══ Supplied information ══

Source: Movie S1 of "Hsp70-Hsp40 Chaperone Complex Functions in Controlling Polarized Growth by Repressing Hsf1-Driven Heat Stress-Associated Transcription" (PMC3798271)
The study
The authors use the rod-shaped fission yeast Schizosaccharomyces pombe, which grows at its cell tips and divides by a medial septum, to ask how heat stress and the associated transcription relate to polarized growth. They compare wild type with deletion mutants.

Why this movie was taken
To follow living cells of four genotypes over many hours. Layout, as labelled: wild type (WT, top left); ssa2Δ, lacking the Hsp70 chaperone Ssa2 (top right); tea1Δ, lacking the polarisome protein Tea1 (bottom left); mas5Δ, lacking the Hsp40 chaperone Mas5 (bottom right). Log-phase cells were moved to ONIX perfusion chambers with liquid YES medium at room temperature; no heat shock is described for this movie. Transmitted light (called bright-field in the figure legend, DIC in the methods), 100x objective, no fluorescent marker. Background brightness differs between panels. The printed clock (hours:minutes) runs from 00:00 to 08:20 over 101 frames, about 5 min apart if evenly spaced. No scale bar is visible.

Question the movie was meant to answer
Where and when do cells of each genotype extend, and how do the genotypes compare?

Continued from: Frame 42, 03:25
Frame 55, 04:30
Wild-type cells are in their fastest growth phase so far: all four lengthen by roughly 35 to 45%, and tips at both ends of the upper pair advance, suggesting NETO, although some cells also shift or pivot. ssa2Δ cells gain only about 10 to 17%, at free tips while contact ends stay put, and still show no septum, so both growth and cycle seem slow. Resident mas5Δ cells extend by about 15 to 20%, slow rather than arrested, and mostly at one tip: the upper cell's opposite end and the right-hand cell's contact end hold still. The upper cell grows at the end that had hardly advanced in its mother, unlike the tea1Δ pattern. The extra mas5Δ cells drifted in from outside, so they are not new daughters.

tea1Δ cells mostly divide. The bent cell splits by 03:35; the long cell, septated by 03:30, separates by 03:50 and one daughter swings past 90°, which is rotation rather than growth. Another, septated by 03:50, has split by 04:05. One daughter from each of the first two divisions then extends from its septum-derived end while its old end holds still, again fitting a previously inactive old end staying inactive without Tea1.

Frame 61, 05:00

═══
══ Supplied information ══

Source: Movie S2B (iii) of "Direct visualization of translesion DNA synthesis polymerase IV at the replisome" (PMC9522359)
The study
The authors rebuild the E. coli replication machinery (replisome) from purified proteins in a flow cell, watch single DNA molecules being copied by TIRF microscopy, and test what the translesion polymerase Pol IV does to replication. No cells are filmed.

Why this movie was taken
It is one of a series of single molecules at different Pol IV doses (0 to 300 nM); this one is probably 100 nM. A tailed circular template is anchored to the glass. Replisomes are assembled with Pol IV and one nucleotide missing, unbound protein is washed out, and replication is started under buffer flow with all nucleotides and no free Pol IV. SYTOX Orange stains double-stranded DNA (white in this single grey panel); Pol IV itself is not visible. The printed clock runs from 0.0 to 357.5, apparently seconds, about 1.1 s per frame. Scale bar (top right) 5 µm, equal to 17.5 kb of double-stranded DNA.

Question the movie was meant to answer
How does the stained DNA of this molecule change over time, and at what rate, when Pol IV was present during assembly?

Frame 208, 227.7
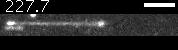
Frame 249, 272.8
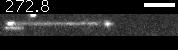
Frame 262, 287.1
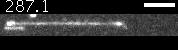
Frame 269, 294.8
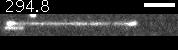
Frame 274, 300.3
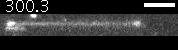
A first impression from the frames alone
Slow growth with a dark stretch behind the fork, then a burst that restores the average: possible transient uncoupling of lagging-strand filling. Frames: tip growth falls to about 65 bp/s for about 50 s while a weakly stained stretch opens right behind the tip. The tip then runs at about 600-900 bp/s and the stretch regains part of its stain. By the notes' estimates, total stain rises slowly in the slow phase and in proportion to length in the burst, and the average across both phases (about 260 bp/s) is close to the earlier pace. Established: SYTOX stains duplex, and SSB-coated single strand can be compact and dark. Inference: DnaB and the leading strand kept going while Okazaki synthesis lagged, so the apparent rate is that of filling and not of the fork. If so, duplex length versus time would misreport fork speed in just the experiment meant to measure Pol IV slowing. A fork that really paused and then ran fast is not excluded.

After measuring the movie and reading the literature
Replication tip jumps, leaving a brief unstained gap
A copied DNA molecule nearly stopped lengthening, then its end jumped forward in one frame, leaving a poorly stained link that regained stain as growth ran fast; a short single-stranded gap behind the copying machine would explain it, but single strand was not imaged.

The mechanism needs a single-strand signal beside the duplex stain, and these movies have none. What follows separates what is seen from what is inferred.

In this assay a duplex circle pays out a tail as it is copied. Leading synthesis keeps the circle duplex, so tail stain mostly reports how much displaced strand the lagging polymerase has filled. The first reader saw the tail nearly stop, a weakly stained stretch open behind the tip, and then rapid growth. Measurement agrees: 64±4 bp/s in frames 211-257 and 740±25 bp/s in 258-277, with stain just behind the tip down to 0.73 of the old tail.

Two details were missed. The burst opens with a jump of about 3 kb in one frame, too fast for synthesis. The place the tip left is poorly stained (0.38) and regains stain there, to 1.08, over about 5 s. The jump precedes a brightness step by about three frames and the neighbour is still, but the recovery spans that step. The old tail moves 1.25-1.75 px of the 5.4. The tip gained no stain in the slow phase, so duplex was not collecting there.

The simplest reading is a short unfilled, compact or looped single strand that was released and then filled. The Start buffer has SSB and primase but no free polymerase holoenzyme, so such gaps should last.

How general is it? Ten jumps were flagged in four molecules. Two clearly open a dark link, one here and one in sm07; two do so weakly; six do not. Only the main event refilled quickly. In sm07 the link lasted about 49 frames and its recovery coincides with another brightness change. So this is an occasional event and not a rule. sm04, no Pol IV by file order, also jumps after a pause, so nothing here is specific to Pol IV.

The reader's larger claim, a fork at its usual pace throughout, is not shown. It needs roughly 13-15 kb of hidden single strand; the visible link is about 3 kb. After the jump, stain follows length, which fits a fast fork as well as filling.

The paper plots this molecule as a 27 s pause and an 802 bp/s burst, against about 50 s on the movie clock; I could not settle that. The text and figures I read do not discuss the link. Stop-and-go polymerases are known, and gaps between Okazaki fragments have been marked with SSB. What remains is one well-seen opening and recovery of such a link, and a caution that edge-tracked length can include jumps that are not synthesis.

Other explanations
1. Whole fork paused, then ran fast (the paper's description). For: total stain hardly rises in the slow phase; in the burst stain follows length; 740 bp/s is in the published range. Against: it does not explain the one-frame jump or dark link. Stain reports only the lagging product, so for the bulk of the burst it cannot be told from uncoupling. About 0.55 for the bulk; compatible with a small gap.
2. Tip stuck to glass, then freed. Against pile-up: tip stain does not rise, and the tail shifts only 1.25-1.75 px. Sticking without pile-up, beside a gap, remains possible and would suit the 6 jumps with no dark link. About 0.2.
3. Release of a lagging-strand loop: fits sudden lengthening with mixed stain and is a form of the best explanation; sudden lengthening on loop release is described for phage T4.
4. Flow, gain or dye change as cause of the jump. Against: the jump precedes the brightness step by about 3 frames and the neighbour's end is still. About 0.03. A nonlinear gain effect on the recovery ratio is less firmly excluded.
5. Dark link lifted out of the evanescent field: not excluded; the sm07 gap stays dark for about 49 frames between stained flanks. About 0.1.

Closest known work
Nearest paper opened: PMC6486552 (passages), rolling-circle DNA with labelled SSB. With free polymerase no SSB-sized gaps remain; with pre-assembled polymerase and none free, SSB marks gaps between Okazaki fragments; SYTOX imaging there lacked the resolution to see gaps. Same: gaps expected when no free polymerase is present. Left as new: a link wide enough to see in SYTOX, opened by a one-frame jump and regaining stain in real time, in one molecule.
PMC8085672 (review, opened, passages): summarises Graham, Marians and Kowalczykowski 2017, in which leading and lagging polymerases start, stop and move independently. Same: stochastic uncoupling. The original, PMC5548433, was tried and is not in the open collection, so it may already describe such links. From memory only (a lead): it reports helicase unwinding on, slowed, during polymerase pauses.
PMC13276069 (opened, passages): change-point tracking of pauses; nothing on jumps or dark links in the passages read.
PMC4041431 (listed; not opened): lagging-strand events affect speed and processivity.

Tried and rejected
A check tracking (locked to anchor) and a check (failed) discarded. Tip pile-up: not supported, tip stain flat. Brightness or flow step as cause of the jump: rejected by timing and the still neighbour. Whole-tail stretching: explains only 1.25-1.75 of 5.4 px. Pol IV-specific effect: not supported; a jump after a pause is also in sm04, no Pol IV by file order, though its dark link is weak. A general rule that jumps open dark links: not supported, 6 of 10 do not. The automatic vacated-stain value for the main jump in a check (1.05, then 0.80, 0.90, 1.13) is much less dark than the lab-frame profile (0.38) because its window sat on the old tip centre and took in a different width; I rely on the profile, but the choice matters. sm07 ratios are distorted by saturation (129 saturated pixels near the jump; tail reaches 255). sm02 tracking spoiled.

═══
══ Supplied information ══

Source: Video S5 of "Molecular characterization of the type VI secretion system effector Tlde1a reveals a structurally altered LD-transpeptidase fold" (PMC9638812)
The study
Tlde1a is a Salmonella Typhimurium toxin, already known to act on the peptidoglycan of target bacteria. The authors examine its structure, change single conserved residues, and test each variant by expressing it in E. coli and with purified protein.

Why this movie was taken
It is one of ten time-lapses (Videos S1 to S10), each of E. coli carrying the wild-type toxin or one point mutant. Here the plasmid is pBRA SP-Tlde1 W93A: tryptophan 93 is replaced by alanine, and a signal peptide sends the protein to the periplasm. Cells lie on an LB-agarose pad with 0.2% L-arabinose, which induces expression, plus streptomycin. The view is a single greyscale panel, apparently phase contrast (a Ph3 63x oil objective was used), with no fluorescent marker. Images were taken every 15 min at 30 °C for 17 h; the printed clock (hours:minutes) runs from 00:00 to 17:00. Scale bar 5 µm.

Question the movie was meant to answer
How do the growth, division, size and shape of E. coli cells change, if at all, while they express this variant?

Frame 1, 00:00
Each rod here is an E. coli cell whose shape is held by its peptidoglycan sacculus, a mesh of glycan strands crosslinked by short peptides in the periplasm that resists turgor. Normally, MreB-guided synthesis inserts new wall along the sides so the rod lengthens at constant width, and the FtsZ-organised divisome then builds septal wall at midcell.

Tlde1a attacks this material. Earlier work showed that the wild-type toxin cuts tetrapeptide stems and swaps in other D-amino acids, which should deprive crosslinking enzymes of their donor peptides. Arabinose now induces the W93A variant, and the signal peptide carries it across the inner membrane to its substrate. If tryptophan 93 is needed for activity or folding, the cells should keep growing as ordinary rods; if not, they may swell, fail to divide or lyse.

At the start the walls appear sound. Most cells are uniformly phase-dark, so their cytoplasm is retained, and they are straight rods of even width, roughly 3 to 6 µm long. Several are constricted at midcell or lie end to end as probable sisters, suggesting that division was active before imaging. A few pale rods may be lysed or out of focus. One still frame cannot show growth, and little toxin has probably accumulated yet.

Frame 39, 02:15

═══

[Exercise instructions]
Begin at the line that has "Continued from: Frame 42, 03:25" in the entries above; stop after the line that has "Frame 61, 05:00". Transcribe exactly those lines and no others.

[Answer area]
Continued from: Frame 42, 03:25
Frame 55, 04:30
Wild-type cells are in their fastest growth phase so far: all four lengthen by roughly 35 to 45%, and tips at both ends of the upper pair advance, suggesting NETO, although some cells also shift or pivot. ssa2Δ cells gain only about 10 to 17%, at free tips while contact ends stay put, and still show no septum, so both growth and cycle seem slow. Resident mas5Δ cells extend by about 15 to 20%, slow rather than arrested, and mostly at one tip: the upper cell's opposite end and the right-hand cell's contact end hold still. The upper cell grows at the end that had hardly advanced in its mother, unlike the tea1Δ pattern. The extra mas5Δ cells drifted in from outside, so they are not new daughters.

tea1Δ cells mostly divide. The bent cell splits by 03:35; the long cell, septated by 03:30, separates by 03:50 and one daughter swings past 90°, which is rotation rather than growth. Another, septated by 03:50, has split by 04:05. One daughter from each of the first two divisions then extends from its septum-derived end while its old end holds still, again fitting a previously inactive old end staying inactive without Tea1.

Frame 61, 05:00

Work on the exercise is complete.